AIM OF THE EXERCISE: Everything in the listing that follows should be reproduced exactly except the pictures.

****************

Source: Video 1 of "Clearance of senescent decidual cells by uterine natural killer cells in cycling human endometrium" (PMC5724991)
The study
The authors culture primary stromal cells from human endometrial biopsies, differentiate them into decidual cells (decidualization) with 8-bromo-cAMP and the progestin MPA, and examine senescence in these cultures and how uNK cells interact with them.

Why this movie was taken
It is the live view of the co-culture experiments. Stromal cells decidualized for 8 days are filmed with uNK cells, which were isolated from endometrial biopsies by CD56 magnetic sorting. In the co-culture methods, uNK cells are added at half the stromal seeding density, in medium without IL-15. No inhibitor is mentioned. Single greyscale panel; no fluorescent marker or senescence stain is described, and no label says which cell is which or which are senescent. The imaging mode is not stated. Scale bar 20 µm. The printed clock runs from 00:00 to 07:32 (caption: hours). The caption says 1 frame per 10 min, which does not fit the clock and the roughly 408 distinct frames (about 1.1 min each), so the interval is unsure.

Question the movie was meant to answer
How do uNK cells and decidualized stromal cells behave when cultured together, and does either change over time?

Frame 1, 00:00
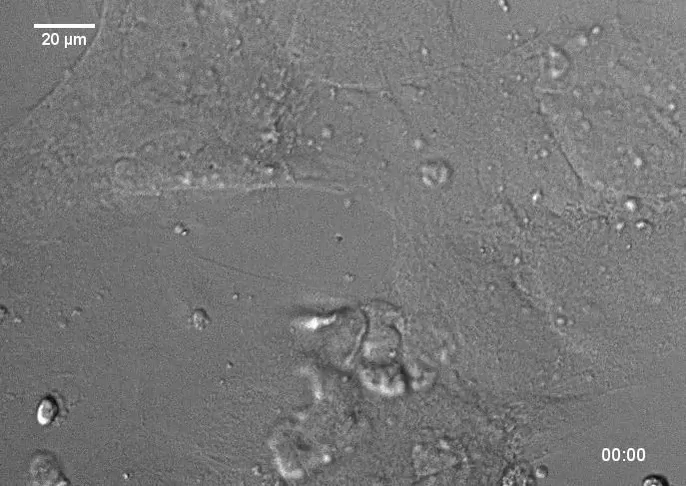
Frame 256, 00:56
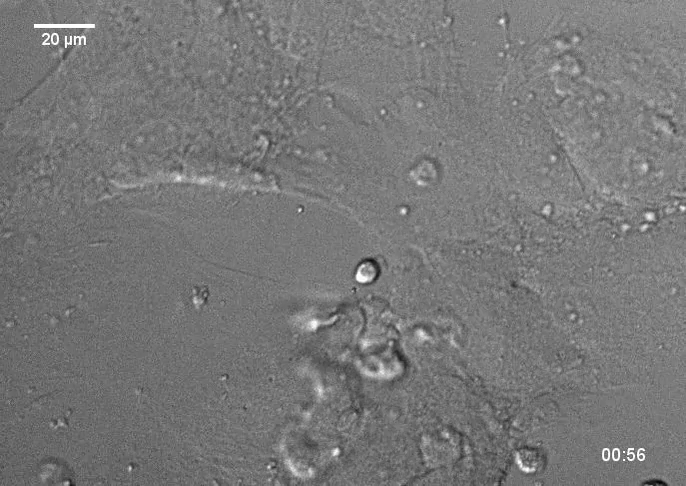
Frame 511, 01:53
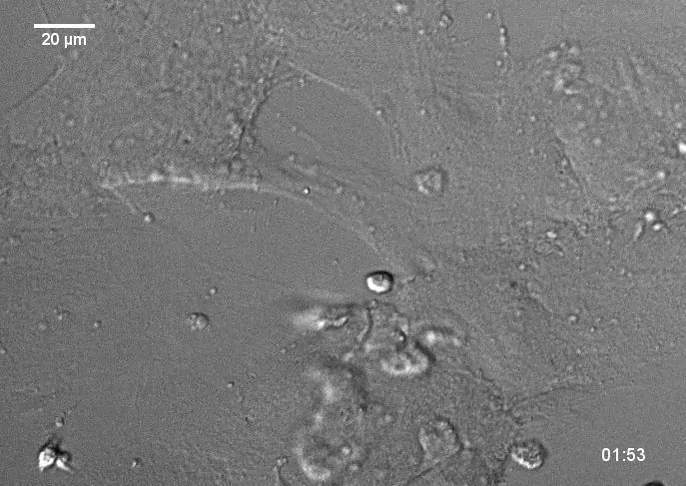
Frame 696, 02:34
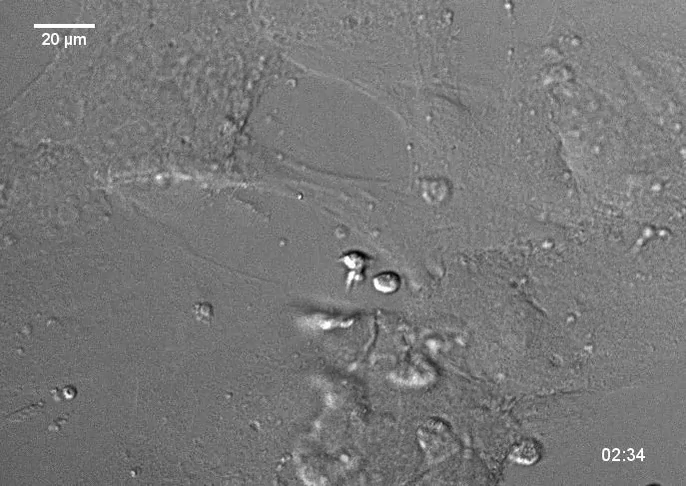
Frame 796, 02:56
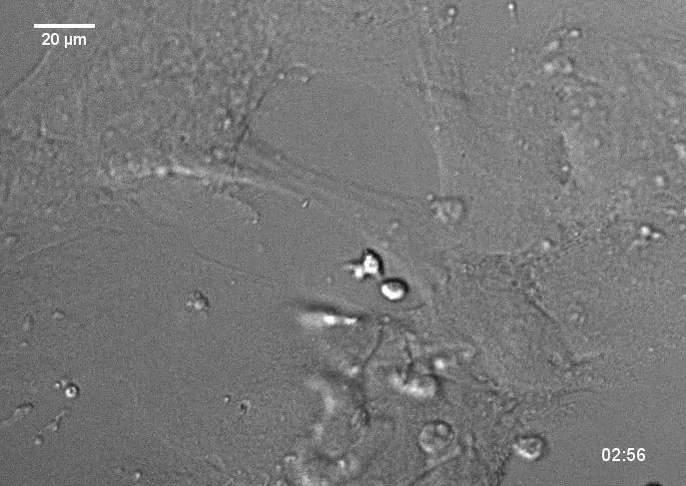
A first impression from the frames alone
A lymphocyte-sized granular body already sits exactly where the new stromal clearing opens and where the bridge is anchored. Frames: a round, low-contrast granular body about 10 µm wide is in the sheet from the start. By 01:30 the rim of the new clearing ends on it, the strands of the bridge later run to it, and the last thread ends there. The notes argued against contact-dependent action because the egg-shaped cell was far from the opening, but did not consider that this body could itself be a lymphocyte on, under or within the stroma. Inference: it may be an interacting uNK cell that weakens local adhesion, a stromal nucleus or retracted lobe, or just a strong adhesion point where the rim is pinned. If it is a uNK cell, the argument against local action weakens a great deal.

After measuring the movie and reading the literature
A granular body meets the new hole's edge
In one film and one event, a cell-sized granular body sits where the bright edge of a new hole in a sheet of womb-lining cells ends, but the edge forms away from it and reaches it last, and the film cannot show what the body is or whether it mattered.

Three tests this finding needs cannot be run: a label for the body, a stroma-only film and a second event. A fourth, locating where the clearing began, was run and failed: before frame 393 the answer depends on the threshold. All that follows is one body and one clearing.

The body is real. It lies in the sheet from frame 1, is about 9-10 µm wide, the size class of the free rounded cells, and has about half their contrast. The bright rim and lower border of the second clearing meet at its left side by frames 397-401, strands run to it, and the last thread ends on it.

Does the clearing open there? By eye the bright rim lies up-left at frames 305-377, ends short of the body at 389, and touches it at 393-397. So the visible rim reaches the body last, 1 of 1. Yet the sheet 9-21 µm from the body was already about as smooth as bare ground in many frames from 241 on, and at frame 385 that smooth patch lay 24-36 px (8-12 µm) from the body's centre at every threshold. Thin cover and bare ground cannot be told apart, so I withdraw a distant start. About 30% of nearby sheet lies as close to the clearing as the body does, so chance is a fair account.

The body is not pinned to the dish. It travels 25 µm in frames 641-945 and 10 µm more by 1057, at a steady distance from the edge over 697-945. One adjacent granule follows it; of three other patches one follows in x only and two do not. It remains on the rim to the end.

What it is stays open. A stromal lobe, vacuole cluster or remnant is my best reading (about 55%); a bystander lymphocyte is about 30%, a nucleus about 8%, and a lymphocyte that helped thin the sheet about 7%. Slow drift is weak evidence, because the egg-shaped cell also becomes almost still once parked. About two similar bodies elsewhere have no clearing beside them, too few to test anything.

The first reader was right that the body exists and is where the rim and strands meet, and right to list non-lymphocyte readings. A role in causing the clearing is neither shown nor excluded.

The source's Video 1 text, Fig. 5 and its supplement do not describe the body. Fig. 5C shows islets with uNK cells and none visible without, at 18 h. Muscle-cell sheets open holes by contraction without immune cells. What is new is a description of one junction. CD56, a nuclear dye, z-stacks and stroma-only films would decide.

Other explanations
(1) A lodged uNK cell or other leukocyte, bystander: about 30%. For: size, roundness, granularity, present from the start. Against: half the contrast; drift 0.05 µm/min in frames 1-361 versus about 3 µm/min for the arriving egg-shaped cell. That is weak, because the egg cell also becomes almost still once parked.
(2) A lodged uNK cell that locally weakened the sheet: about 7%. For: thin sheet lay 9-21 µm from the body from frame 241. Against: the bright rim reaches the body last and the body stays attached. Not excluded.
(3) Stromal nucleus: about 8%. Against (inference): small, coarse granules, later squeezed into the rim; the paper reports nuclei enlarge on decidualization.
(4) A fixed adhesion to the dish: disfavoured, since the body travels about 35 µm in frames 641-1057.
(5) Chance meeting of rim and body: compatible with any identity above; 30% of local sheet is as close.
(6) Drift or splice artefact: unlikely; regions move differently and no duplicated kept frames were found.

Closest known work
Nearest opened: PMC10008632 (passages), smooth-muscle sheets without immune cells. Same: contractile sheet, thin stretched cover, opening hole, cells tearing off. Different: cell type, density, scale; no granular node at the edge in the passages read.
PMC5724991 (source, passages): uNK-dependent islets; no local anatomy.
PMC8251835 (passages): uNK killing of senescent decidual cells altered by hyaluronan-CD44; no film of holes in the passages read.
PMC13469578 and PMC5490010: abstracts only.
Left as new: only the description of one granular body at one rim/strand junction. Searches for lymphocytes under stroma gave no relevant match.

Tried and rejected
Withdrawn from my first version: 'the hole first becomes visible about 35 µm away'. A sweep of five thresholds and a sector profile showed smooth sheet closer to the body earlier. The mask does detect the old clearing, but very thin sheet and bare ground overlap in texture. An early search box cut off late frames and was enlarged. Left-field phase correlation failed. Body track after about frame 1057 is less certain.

****************

EXERCISE OUTPUT:
Source: Video 1 of "Clearance of senescent decidual cells by uterine natural killer cells in cycling human endometrium" (PMC5724991)
The study
The authors culture primary stromal cells from human endometrial biopsies, differentiate them into decidual cells (decidualization) with 8-bromo-cAMP and the progestin MPA, and examine senescence in these cultures and how uNK cells interact with them.

Why this movie was taken
It is the live view of the co-culture experiments. Stromal cells decidualized for 8 days are filmed with uNK cells, which were isolated from endometrial biopsies by CD56 magnetic sorting. In the co-culture methods, uNK cells are added at half the stromal seeding density, in medium without IL-15. No inhibitor is mentioned. Single greyscale panel; no fluorescent marker or senescence stain is described, and no label says which cell is which or which are senescent. The imaging mode is not stated. Scale bar 20 µm. The printed clock runs from 00:00 to 07:32 (caption: hours). The caption says 1 frame per 10 min, which does not fit the clock and the roughly 408 distinct frames (about 1.1 min each), so the interval is unsure.

Question the movie was meant to answer
How do uNK cells and decidualized stromal cells behave when cultured together, and does either change over time?

Frame 1, 00:00
Frame 256, 00:56
Frame 511, 01:53
Frame 696, 02:34
Frame 796, 02:56
A first impression from the frames alone
A lymphocyte-sized granular body already sits exactly where the new stromal clearing opens and where the bridge is anchored. Frames: a round, low-contrast granular body about 10 µm wide is in the sheet from the start. By 01:30 the rim of the new clearing ends on it, the strands of the bridge later run to it, and the last thread ends there. The notes argued against contact-dependent action because the egg-shaped cell was far from the opening, but did not consider that this body could itself be a lymphocyte on, under or within the stroma. Inference: it may be an interacting uNK cell that weakens local adhesion, a stromal nucleus or retracted lobe, or just a strong adhesion point where the rim is pinned. If it is a uNK cell, the argument against local action weakens a great deal.

After measuring the movie and reading the literature
A granular body meets the new hole's edge
In one film and one event, a cell-sized granular body sits where the bright edge of a new hole in a sheet of womb-lining cells ends, but the edge forms away from it and reaches it last, and the film cannot show what the body is or whether it mattered.

Three tests this finding needs cannot be run: a label for the body, a stroma-only film and a second event. A fourth, locating where the clearing began, was run and failed: before frame 393 the answer depends on the threshold. All that follows is one body and one clearing.

The body is real. It lies in the sheet from frame 1, is about 9-10 µm wide, the size class of the free rounded cells, and has about half their contrast. The bright rim and lower border of the second clearing meet at its left side by frames 397-401, strands run to it, and the last thread ends on it.

Does the clearing open there? By eye the bright rim lies up-left at frames 305-377, ends short of the body at 389, and touches it at 393-397. So the visible rim reaches the body last, 1 of 1. Yet the sheet 9-21 µm from the body was already about as smooth as bare ground in many frames from 241 on, and at frame 385 that smooth patch lay 24-36 px (8-12 µm) from the body's centre at every threshold. Thin cover and bare ground cannot be told apart, so I withdraw a distant start. About 30% of nearby sheet lies as close to the clearing as the body does, so chance is a fair account.

The body is not pinned to the dish. It travels 25 µm in frames 641-945 and 10 µm more by 1057, at a steady distance from the edge over 697-945. One adjacent granule follows it; of three other patches one follows in x only and two do not. It remains on the rim to the end.

What it is stays open. A stromal lobe, vacuole cluster or remnant is my best reading (about 55%); a bystander lymphocyte is about 30%, a nucleus about 8%, and a lymphocyte that helped thin the sheet about 7%. Slow drift is weak evidence, because the egg-shaped cell also becomes almost still once parked. About two similar bodies elsewhere have no clearing beside them, too few to test anything.

The first reader was right that the body exists and is where the rim and strands meet, and right to list non-lymphocyte readings. A role in causing the clearing is neither shown nor excluded.

The source's Video 1 text, Fig. 5 and its supplement do not describe the body. Fig. 5C shows islets with uNK cells and none visible without, at 18 h. Muscle-cell sheets open holes by contraction without immune cells. What is new is a description of one junction. CD56, a nuclear dye, z-stacks and stroma-only films would decide.

Other explanations
(1) A lodged uNK cell or other leukocyte, bystander: about 30%. For: size, roundness, granularity, present from the start. Against: half the contrast; drift 0.05 µm/min in frames 1-361 versus about 3 µm/min for the arriving egg-shaped cell. That is weak, because the egg cell also becomes almost still once parked.
(2) A lodged uNK cell that locally weakened the sheet: about 7%. For: thin sheet lay 9-21 µm from the body from frame 241. Against: the bright rim reaches the body last and the body stays attached. Not excluded.
(3) Stromal nucleus: about 8%. Against (inference): small, coarse granules, later squeezed into the rim; the paper reports nuclei enlarge on decidualization.
(4) A fixed adhesion to the dish: disfavoured, since the body travels about 35 µm in frames 641-1057.
(5) Chance meeting of rim and body: compatible with any identity above; 30% of local sheet is as close.
(6) Drift or splice artefact: unlikely; regions move differently and no duplicated kept frames were found.

Closest known work
Nearest opened: PMC10008632 (passages), smooth-muscle sheets without immune cells. Same: contractile sheet, thin stretched cover, opening hole, cells tearing off. Different: cell type, density, scale; no granular node at the edge in the passages read.
PMC5724991 (source, passages): uNK-dependent islets; no local anatomy.
PMC8251835 (passages): uNK killing of senescent decidual cells altered by hyaluronan-CD44; no film of holes in the passages read.
PMC13469578 and PMC5490010: abstracts only.
Left as new: only the description of one granular body at one rim/strand junction. Searches for lymphocytes under stroma gave no relevant match.

Tried and rejected
Withdrawn from my first version: 'the hole first becomes visible about 35 µm away'. A sweep of five thresholds and a sector profile showed smooth sheet closer to the body earlier. The mask does detect the old clearing, but very thin sheet and bare ground overlap in texture. An early search box cut off late frames and was enlarged. Left-field phase correlation failed. Body track after about frame 1057 is less certain.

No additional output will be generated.